_EXERCISE DIRECTIONS_
Each line that contains "cytosolic" needs to be copied from the listing.

Segment Start: EXERCISE INPUT

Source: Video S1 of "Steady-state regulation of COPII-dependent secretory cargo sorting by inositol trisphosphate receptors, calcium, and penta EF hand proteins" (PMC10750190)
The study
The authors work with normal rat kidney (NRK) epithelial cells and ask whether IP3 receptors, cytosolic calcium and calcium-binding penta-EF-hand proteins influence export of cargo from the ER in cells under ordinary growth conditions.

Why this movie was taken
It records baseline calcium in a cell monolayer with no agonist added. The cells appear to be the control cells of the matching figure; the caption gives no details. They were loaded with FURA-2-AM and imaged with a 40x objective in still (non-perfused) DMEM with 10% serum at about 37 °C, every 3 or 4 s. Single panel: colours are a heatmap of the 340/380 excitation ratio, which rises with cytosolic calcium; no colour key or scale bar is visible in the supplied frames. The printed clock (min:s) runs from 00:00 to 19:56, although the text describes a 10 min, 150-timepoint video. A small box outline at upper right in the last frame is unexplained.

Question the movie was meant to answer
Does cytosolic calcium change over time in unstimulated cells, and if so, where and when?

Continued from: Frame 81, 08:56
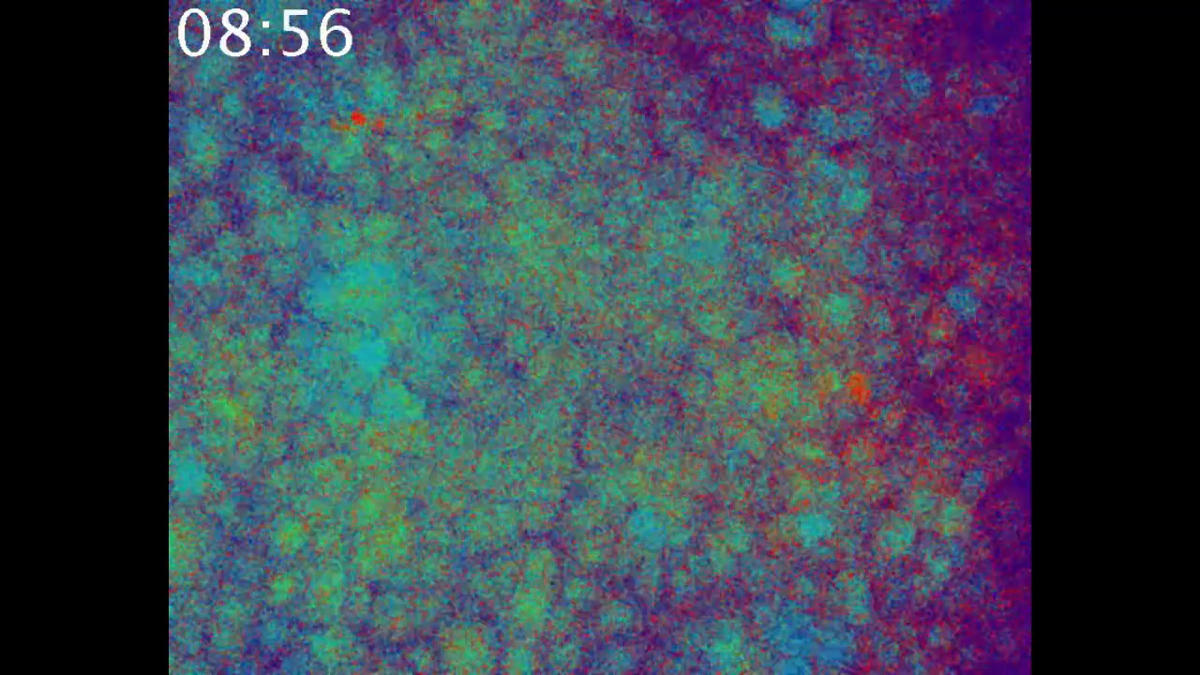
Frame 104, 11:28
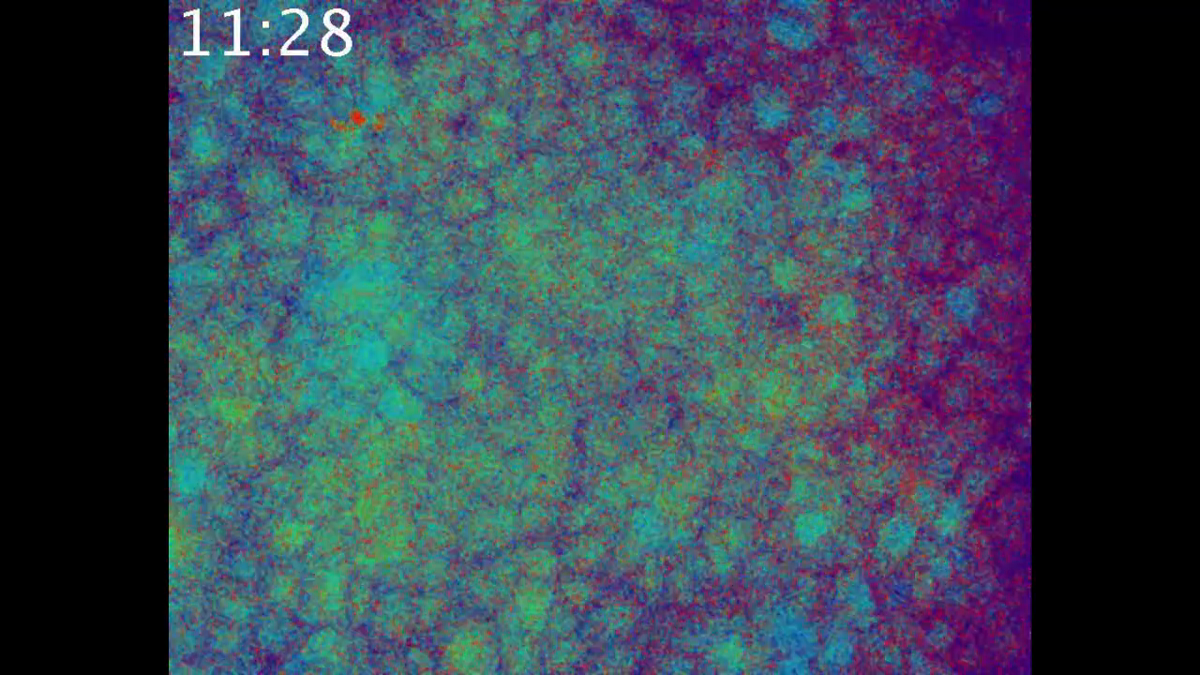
The monolayer falls quiet again as the last cells of the right-hand episode clear their calcium. The small cell still strongly raised at 08:56, and the weaker spots to its right, are back near baseline by 09:20, and no cell fires after that through 11:28. With a view every 4 to 8 s, a pulse as long as those seen so far would not have been missed, except perhaps a weak one in the poorly loaded margin.

This second lull, after the one before 03:32, suggests that signalling comes in bouts. Cells that fired probably need time to refill the ER and free their IP3 receptors from inhibition, but several fired again within 45 s, and cells that had not fired are quiet too. IP3 production or released ATP has therefore probably dropped below threshold.

The right-hand group's centre keeps a slightly higher ratio, as it has since the start, so some of the moderate elevation I noted there at 07:40 may be a stable difference.

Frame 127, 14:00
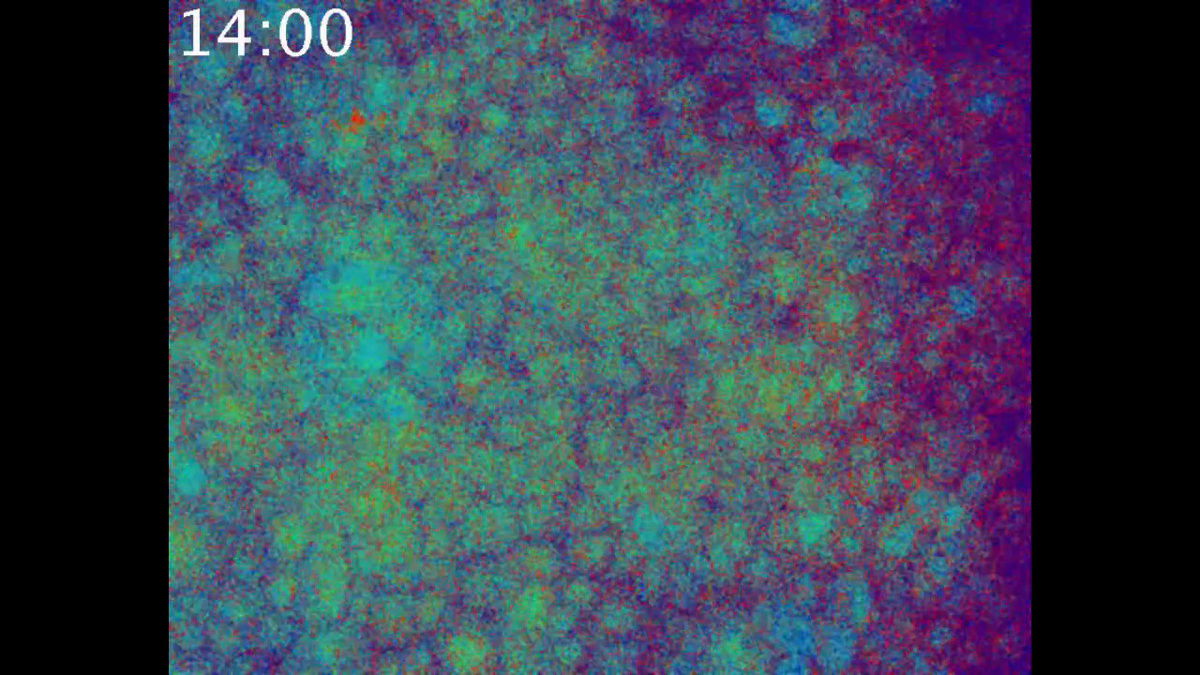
The sheet-wide lull is broken by two single cells, each firing without recruiting its neighbours. A cell just below the right-hand group begins to rise at 12:48, is strongly raised at 13:00 and is near rest again by 13:16. It is the same cell that fired at 06:12, 07:00 and 07:48, so it is intrinsically excitable, probably with a lower threshold for IP3-driven release or more IP3 of its own. A cell in the weakly loaded right margin, also active in the large episode near 08:00, then rises at 13:16, peaks at 13:20 and fades by 13:40. The whole field's ratio also steps up briefly at 13:16 to 13:20, probably illumination, but this cell rises well beyond it.

No group episode has appeared since about 09:20, making this lull in group activity more than twice as long as the one before 03:32. The bouts are therefore irregular rather than clock-like. Because several cells re-fired within about 45 s earlier, ER refilling and receptor recovery alone probably cannot explain more than three minutes without any firing. A drop in IP3 production fits better, perhaps through receptor desensitization or breakdown of released ATP, leaving only the most excitable cells to respond.

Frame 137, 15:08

Segment End: EXERCISE INPUT

_ANSWER AREA_
The authors work with normal rat kidney (NRK) epithelial cells and ask whether IP3 receptors, cytosolic calcium and calcium-binding penta-EF-hand proteins influence export of cargo from the ER in cells under ordinary growth conditions.
It records baseline calcium in a cell monolayer with no agonist added. The cells appear to be the control cells of the matching figure; the caption gives no details. They were loaded with FURA-2-AM and imaged with a 40x objective in still (non-perfused) DMEM with 10% serum at about 37 °C, every 3 or 4 s. Single panel: colours are a heatmap of the 340/380 excitation ratio, which rises with cytosolic calcium; no colour key or scale bar is visible in the supplied frames. The printed clock (min:s) runs from 00:00 to 19:56, although the text describes a 10 min, 150-timepoint video. A small box outline at upper right in the last frame is unexplained.
Does cytosolic calcium change over time in unstimulated cells, and if so, where and when?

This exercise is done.